§ **Work instructions**:
Write every line below out again, exactly as given, but leave out the pictures.
=== Section Start ===
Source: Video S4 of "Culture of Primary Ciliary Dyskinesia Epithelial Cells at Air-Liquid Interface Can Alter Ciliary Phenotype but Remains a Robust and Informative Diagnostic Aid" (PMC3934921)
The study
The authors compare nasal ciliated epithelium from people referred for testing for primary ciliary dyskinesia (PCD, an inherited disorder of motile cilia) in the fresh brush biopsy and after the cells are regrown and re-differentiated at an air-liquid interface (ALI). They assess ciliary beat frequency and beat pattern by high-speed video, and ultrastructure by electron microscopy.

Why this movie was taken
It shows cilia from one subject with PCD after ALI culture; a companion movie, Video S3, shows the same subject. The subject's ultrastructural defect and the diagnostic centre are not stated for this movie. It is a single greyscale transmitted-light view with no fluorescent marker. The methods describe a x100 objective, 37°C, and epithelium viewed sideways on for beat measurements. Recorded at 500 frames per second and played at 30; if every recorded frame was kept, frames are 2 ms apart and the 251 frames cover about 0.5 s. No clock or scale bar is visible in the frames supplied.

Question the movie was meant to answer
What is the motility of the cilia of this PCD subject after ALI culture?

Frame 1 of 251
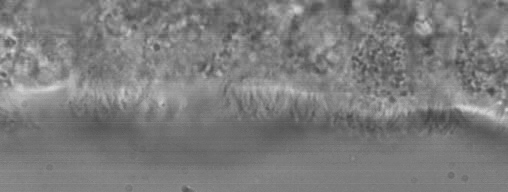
This is an edge of nasal epithelium regrown at an air-liquid interface from a person with PCD, seen side-on, with the cells' apical membranes facing the fluid. The multiciliated cells have re-differentiated: they carry tufts of fine, roughly parallel cilia, interrupted by stretches of smooth, bright apical border without visible cilia, which probably belong to non-ciliated cells or to cilia out of focus. The granular cell bodies behind them probably contain mitochondria and secretory or other vesicles, but transmitted light cannot identify these.

In healthy airway cilia, dynein arms burn ATP to slide the nine outer microtubule doublets past one another; structural links and the central pair help turn that sliding into a bend. Each cilium makes a forceful forward stroke and a recovery stroke, commonly around 10-15 times a second at 37°C, and neighbours coordinate to move mucus. PCD mutations can leave cilia static, stiff or beating abnormally.

About half a second of recording would capture five to seven normal beats, so the test is whether these cilia bend at all, and how. For now, most shafts project outward at similar angles, without an obvious travelling wave. One instant cannot distinguish immotile cilia from beating ones, and the underlying ultrastructural defect is not stated.

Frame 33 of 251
=== Section End ===
§ **Solution for this task**:
Source: Video S4 of "Culture of Primary Ciliary Dyskinesia Epithelial Cells at Air-Liquid Interface Can Alter Ciliary Phenotype but Remains a Robust and Informative Diagnostic Aid" (PMC3934921)
The study
The authors compare nasal ciliated epithelium from people referred for testing for primary ciliary dyskinesia (PCD, an inherited disorder of motile cilia) in the fresh brush biopsy and after the cells are regrown and re-differentiated at an air-liquid interface (ALI). They assess ciliary beat frequency and beat pattern by high-speed video, and ultrastructure by electron microscopy.

Why this movie was taken
It shows cilia from one subject with PCD after ALI culture; a companion movie, Video S3, shows the same subject. The subject's ultrastructural defect and the diagnostic centre are not stated for this movie. It is a single greyscale transmitted-light view with no fluorescent marker. The methods describe a x100 objective, 37°C, and epithelium viewed sideways on for beat measurements. Recorded at 500 frames per second and played at 30; if every recorded frame was kept, frames are 2 ms apart and the 251 frames cover about 0.5 s. No clock or scale bar is visible in the frames supplied.

Question the movie was meant to answer
What is the motility of the cilia of this PCD subject after ALI culture?

Frame 1 of 251
This is an edge of nasal epithelium regrown at an air-liquid interface from a person with PCD, seen side-on, with the cells' apical membranes facing the fluid. The multiciliated cells have re-differentiated: they carry tufts of fine, roughly parallel cilia, interrupted by stretches of smooth, bright apical border without visible cilia, which probably belong to non-ciliated cells or to cilia out of focus. The granular cell bodies behind them probably contain mitochondria and secretory or other vesicles, but transmitted light cannot identify these.

In healthy airway cilia, dynein arms burn ATP to slide the nine outer microtubule doublets past one another; structural links and the central pair help turn that sliding into a bend. Each cilium makes a forceful forward stroke and a recovery stroke, commonly around 10-15 times a second at 37°C, and neighbours coordinate to move mucus. PCD mutations can leave cilia static, stiff or beating abnormally.

About half a second of recording would capture five to seven normal beats, so the test is whether these cilia bend at all, and how. For now, most shafts project outward at similar angles, without an obvious travelling wave. One instant cannot distinguish immotile cilia from beating ones, and the underlying ultrastructural defect is not stated.

Frame 33 of 251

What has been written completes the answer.